## Records drawn from a dataset
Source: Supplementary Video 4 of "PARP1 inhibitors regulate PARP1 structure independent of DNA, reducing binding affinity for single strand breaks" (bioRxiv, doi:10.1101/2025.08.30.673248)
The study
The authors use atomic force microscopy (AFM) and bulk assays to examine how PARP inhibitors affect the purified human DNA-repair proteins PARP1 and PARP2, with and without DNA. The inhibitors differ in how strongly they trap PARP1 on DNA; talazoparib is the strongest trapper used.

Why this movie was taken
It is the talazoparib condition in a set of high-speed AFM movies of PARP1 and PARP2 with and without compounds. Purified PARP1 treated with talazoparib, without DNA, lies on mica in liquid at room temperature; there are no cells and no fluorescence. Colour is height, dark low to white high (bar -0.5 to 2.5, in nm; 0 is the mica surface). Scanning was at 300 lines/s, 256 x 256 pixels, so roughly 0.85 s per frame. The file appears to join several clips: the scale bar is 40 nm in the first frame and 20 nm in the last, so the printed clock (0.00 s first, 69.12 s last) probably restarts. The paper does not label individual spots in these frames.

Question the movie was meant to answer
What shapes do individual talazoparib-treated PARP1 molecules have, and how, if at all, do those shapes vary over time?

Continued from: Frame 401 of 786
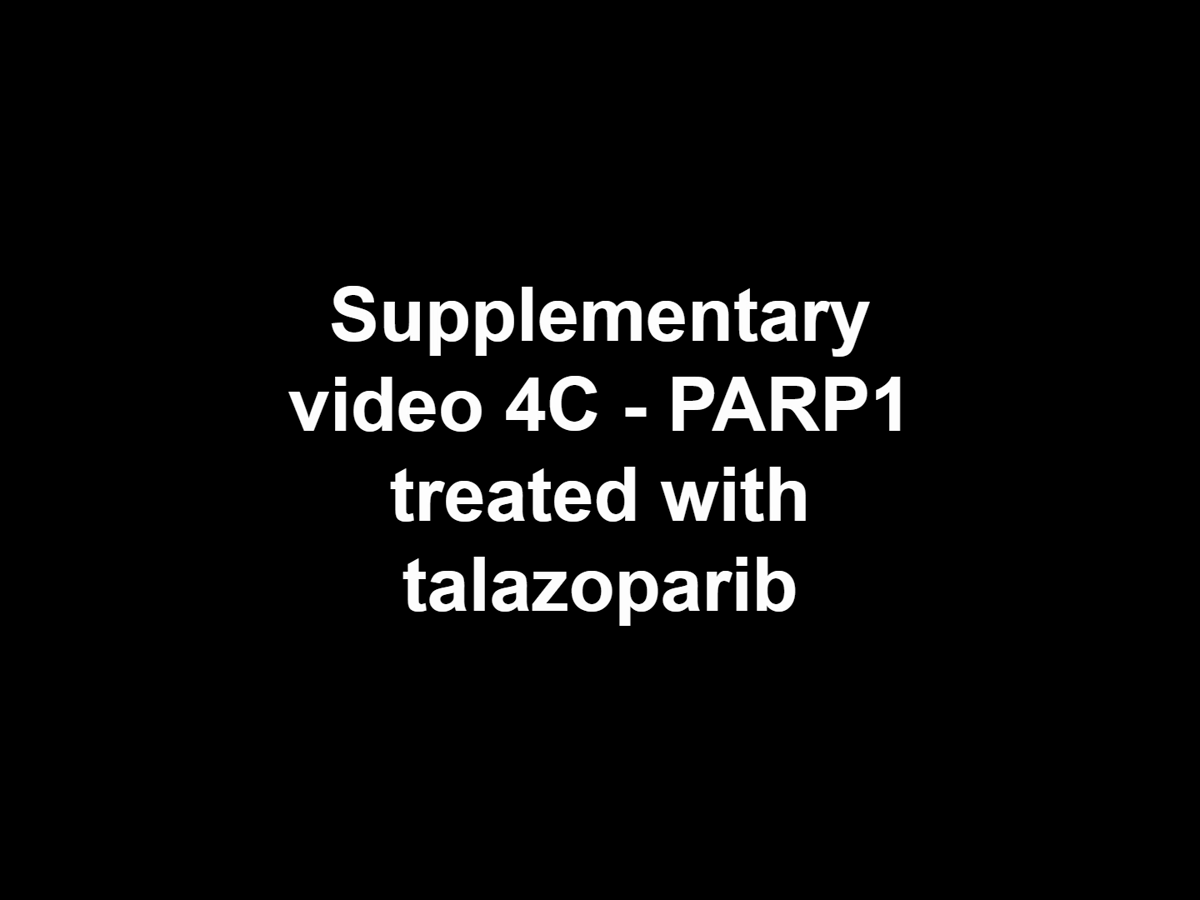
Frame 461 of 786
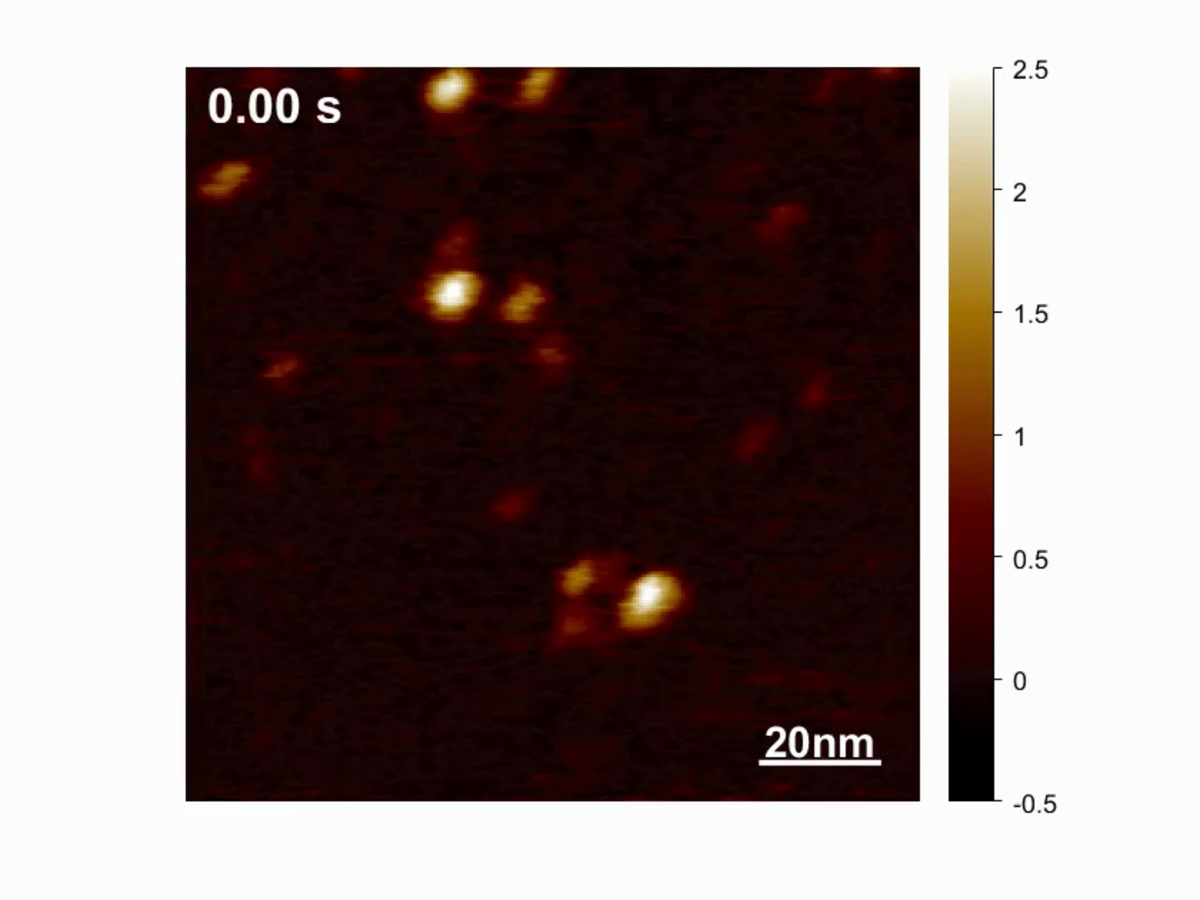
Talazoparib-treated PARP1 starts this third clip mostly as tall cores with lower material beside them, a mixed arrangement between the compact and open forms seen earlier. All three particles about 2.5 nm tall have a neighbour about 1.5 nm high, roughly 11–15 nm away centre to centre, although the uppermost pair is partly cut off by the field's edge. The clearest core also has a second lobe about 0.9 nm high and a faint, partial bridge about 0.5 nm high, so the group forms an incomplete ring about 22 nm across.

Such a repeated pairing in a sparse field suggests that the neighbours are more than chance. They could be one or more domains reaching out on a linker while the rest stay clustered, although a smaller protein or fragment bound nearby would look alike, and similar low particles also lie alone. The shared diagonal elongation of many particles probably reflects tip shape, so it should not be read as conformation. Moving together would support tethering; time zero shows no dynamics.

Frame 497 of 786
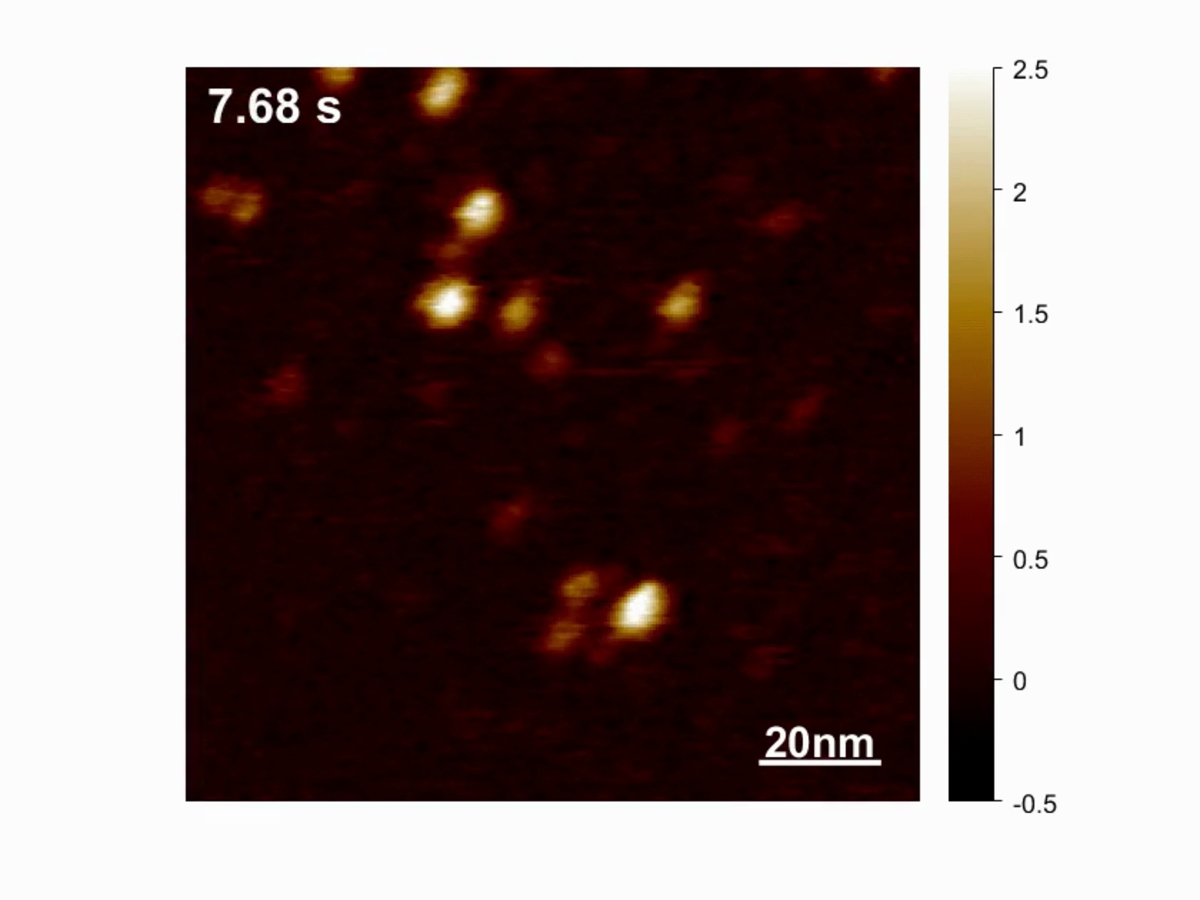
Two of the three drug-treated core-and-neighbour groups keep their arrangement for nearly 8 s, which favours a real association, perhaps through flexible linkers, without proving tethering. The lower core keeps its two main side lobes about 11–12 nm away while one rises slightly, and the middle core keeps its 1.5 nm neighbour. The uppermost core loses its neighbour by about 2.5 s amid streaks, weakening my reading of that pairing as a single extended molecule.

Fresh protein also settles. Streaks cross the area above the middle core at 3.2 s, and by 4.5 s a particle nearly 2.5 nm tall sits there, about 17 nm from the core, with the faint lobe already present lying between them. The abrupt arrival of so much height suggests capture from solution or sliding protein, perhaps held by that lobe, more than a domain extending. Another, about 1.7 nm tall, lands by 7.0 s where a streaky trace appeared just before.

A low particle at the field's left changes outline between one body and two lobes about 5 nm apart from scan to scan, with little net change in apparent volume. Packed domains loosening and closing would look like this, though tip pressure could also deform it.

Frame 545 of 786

## Assignment
Scan the entries for the word "inhibitors". Report each line that has it.

## Completed exercise
Source: Supplementary Video 4 of "PARP1 inhibitors regulate PARP1 structure independent of DNA, reducing binding affinity for single strand breaks" (bioRxiv, doi:10.1101/2025.08.30.673248)
The authors use atomic force microscopy (AFM) and bulk assays to examine how PARP inhibitors affect the purified human DNA-repair proteins PARP1 and PARP2, with and without DNA. The inhibitors differ in how strongly they trap PARP1 on DNA; talazoparib is the strongest trapper used.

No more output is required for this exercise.